Moreover, SGLT2 inhibitors, although not first-line antihypertensives, have been integrated as add-on therapy in patients with coexisting diabetes or CKD, providing modest BP reduction (~5 mmHg) and significant renal protection.
Precision Hypertension Therapy: The Future Is Here
The integration of genomic profiling and AI-driven BP pattern analysis is expected to revolutionize personalized therapy. Trials such as HYPERGEN-25 are evaluating how specific polymorphisms (such as CYP11B2, ACE gene) can predict response to ACEi vs ARB therapy. Wearable BP monitors with continuous data collection and machine learning feedback now aid clinicians in adjusting therapy more precisely, especially in resistant hypertension cases.

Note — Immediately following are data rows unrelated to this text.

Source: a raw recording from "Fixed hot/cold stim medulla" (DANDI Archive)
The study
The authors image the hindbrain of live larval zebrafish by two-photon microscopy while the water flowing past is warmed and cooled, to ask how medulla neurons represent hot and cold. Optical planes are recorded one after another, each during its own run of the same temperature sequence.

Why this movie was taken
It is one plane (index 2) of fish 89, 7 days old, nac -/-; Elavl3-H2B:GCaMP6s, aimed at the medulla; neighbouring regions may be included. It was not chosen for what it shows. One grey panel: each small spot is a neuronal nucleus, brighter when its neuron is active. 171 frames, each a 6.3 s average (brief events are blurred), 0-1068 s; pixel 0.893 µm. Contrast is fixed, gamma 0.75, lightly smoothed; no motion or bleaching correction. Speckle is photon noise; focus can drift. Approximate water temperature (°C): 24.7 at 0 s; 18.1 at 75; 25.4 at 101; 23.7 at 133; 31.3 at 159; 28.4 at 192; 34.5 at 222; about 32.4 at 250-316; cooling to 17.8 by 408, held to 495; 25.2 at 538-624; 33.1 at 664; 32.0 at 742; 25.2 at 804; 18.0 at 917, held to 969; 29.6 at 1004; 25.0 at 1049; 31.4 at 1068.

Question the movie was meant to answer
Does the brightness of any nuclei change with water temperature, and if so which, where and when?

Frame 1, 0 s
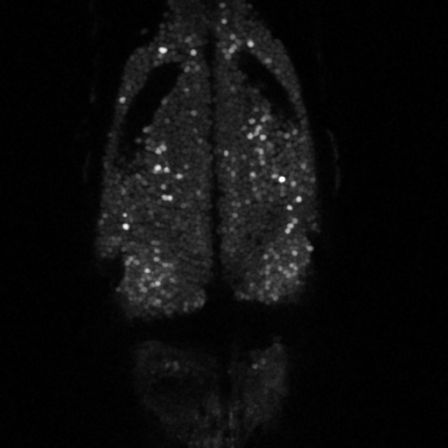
The hindbrain of a 7-day-old zebrafish is seen here in one optical plane, its two halves separated by the dark midline. The medulla probably tapers toward the spinal cord at the narrow end. The dense nuclei at the broad end are probably rostral hindbrain or cerebellum, with dimmer midbrain tissue beyond the gap. GCaMP6s sits in neuronal nuclei, so dark lateral areas free of nuclei are probably neuropil, where axons and dendrites meet. When a neuron fires, calcium enters and spreads to the nucleus, and the reporter brightens and then fades over seconds.

In other work, trigeminal and other somatosensory neurons carry temperature signals from the skin into the hindbrain, where circuits turn them into swimming and turning. Warming and cooling the water will test whether medullary neurons follow heat, cold, or the rate of change.

At 24.7 °C, before the first cooling, most neurons are dim and probably quiet. A sparse minority is bright: scattered lateral cells on both sides, a few near the caudal end, and paired rostrolateral clusters. This rough bilateral symmetry suggests matching cell groups in each half. One frame cannot separate ongoing firing from strong reporter expression or a response to scan onset, so none can yet be called temperature-responsive.

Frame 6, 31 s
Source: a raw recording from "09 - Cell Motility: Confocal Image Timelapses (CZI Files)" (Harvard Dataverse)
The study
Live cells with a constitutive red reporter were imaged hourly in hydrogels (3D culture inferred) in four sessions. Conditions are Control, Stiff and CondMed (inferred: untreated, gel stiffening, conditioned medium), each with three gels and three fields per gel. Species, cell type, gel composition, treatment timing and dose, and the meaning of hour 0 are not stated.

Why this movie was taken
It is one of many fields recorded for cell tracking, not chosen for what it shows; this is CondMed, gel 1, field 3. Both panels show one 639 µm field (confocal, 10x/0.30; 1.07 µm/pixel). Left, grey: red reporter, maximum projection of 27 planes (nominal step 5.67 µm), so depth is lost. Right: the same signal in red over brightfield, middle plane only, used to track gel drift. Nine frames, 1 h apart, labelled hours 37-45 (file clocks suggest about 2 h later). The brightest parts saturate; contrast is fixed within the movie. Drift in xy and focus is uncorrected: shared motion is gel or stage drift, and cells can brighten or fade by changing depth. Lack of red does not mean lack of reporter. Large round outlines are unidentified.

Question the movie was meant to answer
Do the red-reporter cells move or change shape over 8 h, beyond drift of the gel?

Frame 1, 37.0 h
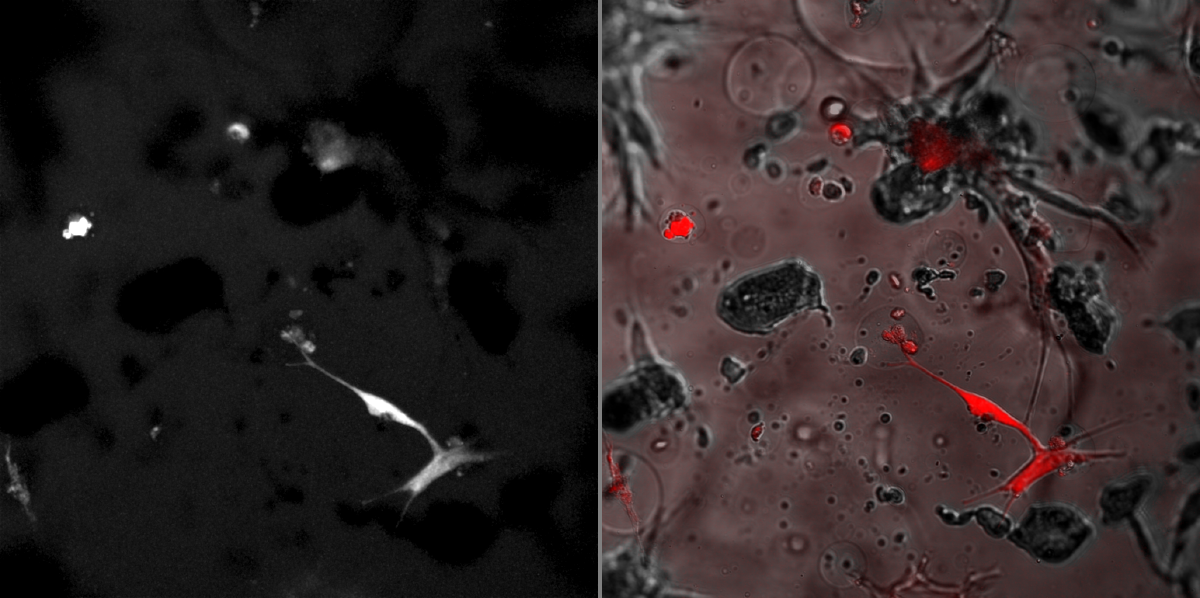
The red-reporter cells here are probably embedded in a 3D hydrogel, where moving means squeezing through or remodelling a mesh. In other 3D cultures, elongated cells do this by extending actin-driven protrusions, gripping the matrix through integrins, pulling with myosin and often cutting the matrix with proteases. The reporter shows cell shape, not this machinery. This gel is in the conditioned-medium group, whose secreted factors might alter motility, but a single field cannot test that.

At 37 h the cells are in very different states. One spindle-shaped cell has a swollen body and sends a thin process about 70 µm beyond it, toward a cluster of reporter-positive globules. Its other end meets a branched, multi-pointed cell. They may be two cells in contact or one cell with a narrow waist. Both shapes imply adhesion and tension in the gel, as does a third elongated, labelled cell lying across a round outline at the field's edge. Elsewhere, a compact, lumpy, very bright cell lies inside a round outline, and a smaller round one has no processes; they are unspread, and could be dying, but rounded cells without visible protrusions can also be motile in synthetic gels (HT-1080 cells, PMC3857815). The globules also sit in a round outline and could be cell fragments. A large spiky cluster has diffuse, weak reporter signal, while many dark bodies show none and could be unlabelled cells, aggregates or debris. One frame cannot show whether anything migrates.

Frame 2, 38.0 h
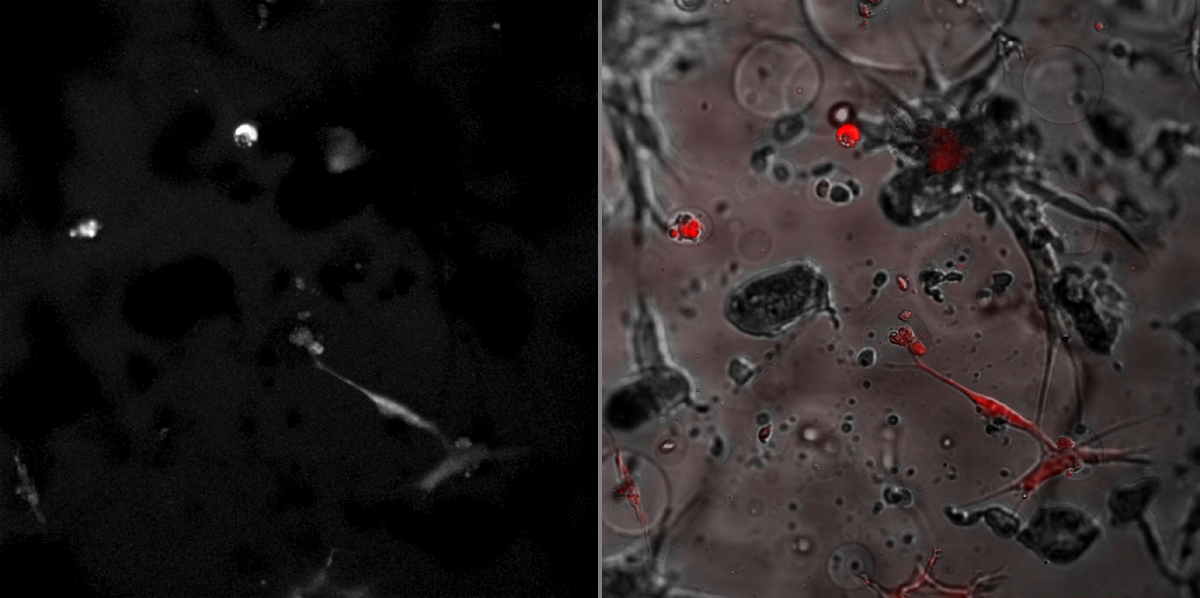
The elongated cells hold their anchorage over this hour rather than travelling. The spindle cell, its long process and the branched cell keep their arrangement, and they shift by roughly 10 µm together with unlabelled bodies and the round outlines, so the gel or stage probably moved and carried them along. Persistent processes fit sustained adhesion and tension, although force is not measured.

The spindle's body looks slimmer and its neck fainter, but both cells dimmed and the earlier signal was saturated, so real thinning is uncertain. The small globules beside the branched cell stay distinct while it fades. The round cell brightens, still without processes, the lumpy one dims, and a branched cell at the field's lower edge now shows clearer reporter where a similar shape already lay. With the brightfield focus also altered, such opposite changes fit a depth shift better than reporter gain or loss, though the projection leaves this unsettled. No cell has clearly migrated, divided or newly spread.

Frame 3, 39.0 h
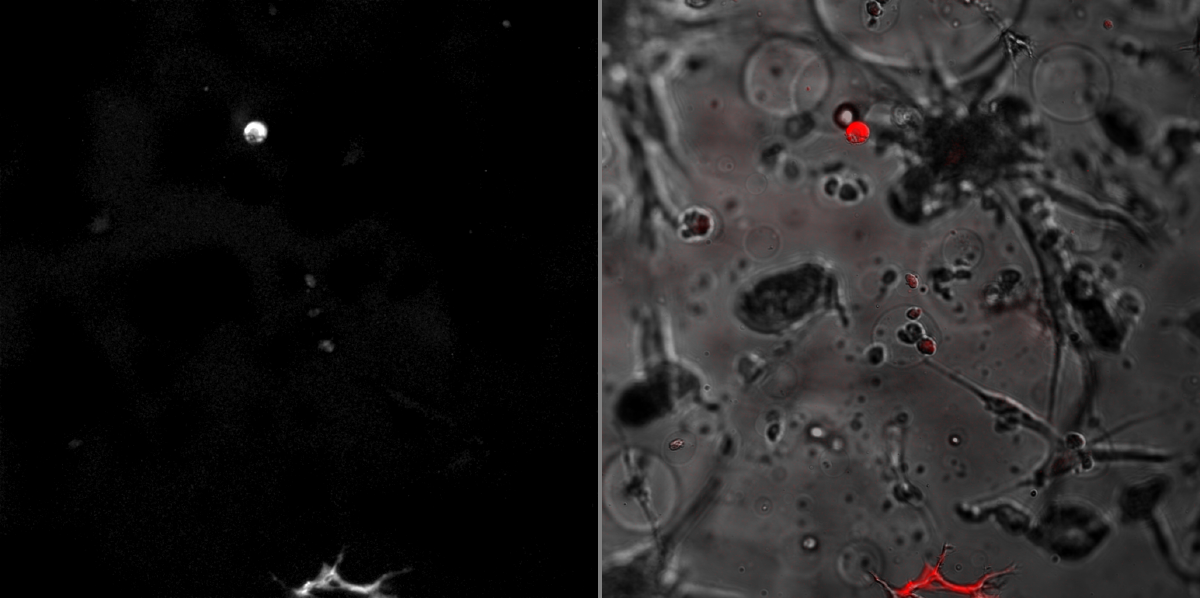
The spindle and branched cells appear to keep their anchored shape while losing almost all detectable reporter. In brightfield the long process still runs between the globules and the branched cell, so they have neither retracted nor crawled away; the roughly 10 µm shift is shared with the round cell and unlabelled bodies.

The lumpy cell also dims with its body still in place, and the spiky cluster fades. The lower-edge branched cell brightens sharply without obvious new arms, probably too fast for reporter synthesis alone. The round cell stays bright and unspread.

A depth shift explains these opposite changes best. The cells that fade, including the spiky cluster and the lumpy cell, also lose fine detail in brightfield, while the cell that brightens comes into sharper view, as expected if gel or stage moves in depth. The faded bodies remain recognisable because brightfield shows objects well outside the plane of focus; the depth that yields reporter seems shallower than the nominal stack. The diffuse background falls to nothing as well, but it does so at these hours in two other fields, one of them untreated, whose cells stay labelled, so this looks like an acquisition effect rather than reporter release. Membrane rupture could also leave an unlabelled, cell-shaped remnant, but nothing here requires it. No migration is evident.

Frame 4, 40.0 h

First-line antihypertensive therapy in 2025 is no longer a one-size-fits-all decision. As therapeutic classes evolve and comparative effectiveness research expands, individualized treatment based on clinical phenotype, ethnicity, comorbidities, and patient preference becomes paramount. The shift toward SPCs, preference for ARBs, and strategic use of pharmacogenomics reflects a mature, patient-centric approach to hypertension management.
The future of hypertension therapy lies not in discovering new drugs, but in harnessing existing treatments with greater precision and personalization.